→ What is required: Copy each line of the records below that mentions the word "biosensor".
=-=-=-=-=
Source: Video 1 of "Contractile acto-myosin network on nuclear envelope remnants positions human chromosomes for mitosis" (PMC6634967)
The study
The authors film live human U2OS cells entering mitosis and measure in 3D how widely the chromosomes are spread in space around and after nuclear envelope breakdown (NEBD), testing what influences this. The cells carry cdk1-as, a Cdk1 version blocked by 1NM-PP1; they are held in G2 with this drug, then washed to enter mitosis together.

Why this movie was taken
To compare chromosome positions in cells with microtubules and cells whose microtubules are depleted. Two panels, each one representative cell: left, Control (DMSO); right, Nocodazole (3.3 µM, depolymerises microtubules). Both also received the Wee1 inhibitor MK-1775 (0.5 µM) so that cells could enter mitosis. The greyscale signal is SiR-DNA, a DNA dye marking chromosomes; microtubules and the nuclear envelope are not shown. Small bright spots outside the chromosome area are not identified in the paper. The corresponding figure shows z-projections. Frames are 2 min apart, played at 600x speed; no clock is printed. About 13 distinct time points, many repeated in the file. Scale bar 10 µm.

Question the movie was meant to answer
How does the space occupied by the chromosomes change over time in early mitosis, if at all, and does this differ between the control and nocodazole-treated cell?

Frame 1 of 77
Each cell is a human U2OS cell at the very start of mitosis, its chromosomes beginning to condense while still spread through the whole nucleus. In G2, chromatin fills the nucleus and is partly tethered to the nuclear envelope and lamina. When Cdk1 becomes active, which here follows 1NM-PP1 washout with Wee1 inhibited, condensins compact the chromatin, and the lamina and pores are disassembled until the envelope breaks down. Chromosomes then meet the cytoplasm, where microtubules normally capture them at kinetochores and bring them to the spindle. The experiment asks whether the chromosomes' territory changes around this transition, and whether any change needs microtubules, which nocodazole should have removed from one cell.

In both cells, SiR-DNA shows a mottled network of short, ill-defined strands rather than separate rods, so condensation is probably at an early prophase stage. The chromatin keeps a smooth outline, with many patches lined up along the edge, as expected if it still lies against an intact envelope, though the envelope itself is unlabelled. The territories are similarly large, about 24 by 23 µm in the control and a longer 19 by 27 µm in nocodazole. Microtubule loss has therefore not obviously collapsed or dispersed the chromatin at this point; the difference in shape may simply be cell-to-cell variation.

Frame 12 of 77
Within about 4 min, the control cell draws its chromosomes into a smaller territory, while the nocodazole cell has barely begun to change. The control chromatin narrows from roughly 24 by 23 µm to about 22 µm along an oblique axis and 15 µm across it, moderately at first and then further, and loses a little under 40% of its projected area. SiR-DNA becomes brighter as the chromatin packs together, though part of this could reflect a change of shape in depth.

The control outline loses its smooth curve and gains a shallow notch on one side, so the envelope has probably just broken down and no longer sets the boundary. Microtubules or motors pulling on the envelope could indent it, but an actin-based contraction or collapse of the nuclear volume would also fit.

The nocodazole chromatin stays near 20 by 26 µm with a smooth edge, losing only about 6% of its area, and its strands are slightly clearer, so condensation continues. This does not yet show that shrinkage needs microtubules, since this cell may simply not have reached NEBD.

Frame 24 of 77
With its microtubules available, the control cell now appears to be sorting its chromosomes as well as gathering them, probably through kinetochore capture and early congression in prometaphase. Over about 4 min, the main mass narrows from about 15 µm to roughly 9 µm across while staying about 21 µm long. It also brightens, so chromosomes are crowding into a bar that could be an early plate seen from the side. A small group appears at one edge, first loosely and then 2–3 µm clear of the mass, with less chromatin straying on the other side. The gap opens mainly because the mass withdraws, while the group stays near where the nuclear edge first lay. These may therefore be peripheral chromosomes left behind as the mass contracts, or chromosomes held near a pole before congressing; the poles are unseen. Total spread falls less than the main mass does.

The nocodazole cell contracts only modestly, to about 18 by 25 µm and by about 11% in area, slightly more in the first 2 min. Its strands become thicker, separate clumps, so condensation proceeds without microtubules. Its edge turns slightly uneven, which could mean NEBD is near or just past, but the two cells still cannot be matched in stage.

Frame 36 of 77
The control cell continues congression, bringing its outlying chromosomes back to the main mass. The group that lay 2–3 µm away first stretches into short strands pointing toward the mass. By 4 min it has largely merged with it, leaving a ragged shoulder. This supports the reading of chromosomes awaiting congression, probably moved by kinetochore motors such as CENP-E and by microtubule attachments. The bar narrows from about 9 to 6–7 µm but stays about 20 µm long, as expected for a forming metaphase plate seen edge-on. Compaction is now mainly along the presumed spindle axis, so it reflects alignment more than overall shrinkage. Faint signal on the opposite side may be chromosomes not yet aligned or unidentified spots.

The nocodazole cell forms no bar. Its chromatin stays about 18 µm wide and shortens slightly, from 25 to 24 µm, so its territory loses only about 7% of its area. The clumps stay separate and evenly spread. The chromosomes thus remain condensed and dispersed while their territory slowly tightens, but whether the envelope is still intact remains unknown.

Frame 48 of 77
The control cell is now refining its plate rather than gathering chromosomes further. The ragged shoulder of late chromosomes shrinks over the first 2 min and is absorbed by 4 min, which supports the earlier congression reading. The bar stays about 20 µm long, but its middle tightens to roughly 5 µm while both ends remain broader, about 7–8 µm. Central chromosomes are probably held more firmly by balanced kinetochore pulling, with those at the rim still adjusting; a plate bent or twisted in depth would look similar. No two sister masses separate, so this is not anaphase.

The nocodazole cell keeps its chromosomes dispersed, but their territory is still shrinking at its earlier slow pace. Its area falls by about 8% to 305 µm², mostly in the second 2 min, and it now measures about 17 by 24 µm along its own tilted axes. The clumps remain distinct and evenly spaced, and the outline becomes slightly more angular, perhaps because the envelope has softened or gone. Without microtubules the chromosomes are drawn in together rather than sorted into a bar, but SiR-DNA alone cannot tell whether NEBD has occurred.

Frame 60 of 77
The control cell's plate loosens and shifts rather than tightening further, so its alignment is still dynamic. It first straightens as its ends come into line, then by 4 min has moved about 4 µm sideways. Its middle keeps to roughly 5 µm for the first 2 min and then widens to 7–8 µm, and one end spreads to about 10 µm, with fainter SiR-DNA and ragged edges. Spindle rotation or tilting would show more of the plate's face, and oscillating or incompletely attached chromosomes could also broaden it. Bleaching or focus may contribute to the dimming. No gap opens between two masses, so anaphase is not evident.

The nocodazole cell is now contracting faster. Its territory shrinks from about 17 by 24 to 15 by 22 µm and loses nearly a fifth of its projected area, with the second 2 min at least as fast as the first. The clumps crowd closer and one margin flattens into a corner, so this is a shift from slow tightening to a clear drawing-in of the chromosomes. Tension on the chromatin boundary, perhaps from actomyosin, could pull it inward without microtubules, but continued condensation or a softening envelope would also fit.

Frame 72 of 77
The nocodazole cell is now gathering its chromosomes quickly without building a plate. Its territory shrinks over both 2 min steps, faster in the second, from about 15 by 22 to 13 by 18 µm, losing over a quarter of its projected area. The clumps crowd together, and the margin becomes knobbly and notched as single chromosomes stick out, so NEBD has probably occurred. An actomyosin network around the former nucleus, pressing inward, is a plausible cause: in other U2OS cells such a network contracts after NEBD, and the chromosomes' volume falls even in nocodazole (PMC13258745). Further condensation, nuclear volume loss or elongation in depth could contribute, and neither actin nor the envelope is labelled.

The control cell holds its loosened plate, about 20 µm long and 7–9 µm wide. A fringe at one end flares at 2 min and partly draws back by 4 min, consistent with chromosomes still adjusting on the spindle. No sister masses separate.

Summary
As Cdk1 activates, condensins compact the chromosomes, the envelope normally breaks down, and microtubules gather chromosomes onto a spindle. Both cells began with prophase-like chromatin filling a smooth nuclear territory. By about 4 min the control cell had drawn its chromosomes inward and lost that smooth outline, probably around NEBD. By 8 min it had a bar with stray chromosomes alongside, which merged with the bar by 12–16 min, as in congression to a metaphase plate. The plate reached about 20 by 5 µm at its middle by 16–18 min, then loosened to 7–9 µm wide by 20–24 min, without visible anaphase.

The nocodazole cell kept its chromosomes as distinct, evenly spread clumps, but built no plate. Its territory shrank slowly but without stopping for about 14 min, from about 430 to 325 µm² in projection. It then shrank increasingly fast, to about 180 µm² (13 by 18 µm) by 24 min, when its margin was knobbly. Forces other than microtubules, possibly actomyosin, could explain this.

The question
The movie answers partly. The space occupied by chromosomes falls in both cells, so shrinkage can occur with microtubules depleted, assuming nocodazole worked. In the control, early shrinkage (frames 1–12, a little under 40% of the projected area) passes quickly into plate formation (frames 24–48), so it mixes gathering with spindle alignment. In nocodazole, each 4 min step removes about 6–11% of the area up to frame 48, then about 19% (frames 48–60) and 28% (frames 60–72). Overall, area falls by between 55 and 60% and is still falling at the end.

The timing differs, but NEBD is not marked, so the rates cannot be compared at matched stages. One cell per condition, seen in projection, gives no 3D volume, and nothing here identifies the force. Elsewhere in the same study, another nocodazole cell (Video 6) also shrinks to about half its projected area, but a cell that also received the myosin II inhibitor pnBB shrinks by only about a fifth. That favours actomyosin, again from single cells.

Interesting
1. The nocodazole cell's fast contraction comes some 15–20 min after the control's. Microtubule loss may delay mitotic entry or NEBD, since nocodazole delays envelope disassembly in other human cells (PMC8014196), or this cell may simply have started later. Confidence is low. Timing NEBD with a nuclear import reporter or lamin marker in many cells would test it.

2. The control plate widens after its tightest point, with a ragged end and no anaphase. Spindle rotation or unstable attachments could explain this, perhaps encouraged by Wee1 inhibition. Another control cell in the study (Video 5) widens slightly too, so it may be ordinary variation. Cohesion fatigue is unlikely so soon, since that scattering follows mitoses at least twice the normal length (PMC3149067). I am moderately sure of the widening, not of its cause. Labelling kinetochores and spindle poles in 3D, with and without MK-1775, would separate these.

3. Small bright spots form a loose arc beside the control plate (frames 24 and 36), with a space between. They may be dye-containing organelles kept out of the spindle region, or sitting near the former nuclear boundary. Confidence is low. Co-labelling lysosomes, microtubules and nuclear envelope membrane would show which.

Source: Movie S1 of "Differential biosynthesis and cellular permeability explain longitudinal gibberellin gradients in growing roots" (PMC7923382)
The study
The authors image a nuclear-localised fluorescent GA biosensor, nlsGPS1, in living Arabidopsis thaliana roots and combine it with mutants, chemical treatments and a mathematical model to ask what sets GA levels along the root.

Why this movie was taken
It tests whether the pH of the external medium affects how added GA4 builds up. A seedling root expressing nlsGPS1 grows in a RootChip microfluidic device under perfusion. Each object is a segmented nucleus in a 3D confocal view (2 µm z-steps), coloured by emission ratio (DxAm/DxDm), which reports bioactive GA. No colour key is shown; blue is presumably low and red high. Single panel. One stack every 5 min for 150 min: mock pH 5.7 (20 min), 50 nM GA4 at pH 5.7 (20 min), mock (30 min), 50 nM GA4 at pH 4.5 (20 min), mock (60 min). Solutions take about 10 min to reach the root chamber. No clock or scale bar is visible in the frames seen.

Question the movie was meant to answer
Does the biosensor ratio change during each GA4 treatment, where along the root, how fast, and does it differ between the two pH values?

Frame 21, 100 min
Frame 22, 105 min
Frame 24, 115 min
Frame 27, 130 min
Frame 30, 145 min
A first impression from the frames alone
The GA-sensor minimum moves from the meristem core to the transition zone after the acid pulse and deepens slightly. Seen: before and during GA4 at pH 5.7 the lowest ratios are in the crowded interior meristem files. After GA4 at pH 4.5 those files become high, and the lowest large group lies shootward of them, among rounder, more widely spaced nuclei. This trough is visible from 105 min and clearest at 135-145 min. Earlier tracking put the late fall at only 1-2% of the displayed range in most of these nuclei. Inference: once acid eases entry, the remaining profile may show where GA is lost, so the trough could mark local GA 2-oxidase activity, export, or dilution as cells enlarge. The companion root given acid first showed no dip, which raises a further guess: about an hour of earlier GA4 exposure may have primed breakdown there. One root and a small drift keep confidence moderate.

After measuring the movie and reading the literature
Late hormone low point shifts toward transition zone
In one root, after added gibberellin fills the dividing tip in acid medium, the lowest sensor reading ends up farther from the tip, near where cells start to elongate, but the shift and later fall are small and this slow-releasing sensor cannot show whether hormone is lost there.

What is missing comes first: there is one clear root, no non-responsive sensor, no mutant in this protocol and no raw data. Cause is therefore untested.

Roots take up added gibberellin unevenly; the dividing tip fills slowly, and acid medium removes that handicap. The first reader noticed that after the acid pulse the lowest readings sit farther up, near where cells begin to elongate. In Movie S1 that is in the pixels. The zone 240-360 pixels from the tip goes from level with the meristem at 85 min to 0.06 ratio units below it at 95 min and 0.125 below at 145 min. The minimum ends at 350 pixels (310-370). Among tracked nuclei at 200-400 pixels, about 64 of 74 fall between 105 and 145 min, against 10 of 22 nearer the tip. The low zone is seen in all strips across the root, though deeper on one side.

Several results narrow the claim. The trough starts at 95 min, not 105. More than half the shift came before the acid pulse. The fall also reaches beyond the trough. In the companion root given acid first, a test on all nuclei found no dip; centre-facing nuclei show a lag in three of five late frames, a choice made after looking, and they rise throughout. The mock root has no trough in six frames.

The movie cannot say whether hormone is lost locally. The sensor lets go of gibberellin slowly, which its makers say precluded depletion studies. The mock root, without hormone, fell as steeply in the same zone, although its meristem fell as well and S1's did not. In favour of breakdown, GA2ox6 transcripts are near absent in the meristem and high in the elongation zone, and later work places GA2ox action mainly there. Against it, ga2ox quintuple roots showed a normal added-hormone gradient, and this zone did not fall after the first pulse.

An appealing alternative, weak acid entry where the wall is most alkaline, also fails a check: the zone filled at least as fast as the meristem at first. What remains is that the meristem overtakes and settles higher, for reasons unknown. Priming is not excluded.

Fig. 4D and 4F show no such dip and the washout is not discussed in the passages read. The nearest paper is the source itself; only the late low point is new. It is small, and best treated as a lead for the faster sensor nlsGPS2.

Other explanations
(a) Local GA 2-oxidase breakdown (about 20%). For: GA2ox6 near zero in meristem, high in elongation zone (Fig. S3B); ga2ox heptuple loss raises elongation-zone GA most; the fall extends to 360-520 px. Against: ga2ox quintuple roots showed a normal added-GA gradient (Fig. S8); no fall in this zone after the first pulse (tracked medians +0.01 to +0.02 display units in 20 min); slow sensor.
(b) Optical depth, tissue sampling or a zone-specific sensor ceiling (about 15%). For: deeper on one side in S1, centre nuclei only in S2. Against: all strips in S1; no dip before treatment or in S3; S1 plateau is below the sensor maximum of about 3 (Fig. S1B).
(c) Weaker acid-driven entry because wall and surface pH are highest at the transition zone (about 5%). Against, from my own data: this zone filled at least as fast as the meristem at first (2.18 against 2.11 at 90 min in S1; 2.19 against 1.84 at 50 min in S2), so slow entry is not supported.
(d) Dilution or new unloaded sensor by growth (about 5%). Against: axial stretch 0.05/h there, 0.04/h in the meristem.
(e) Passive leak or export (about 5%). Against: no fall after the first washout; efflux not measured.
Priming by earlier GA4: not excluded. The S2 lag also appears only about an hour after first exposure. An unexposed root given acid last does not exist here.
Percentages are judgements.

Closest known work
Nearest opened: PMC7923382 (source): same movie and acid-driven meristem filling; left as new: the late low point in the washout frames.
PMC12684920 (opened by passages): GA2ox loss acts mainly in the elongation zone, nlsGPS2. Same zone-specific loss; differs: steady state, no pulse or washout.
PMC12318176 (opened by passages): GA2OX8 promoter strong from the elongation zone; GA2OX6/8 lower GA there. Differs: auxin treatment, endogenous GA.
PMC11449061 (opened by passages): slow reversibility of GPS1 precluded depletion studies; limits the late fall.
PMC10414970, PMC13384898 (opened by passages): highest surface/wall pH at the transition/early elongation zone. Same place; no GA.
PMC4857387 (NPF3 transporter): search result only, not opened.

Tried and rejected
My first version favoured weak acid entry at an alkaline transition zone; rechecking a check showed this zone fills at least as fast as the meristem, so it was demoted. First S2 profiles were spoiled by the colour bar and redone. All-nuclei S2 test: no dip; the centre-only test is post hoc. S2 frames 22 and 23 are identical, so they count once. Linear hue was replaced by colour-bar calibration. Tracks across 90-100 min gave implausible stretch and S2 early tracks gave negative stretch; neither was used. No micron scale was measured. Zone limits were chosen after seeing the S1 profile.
=-=-=-=-=
→ Your response:
The authors image a nuclear-localised fluorescent GA biosensor, nlsGPS1, in living Arabidopsis thaliana roots and combine it with mutants, chemical treatments and a mathematical model to ask what sets GA levels along the root.
Does the biosensor ratio change during each GA4 treatment, where along the root, how fast, and does it differ between the two pH values?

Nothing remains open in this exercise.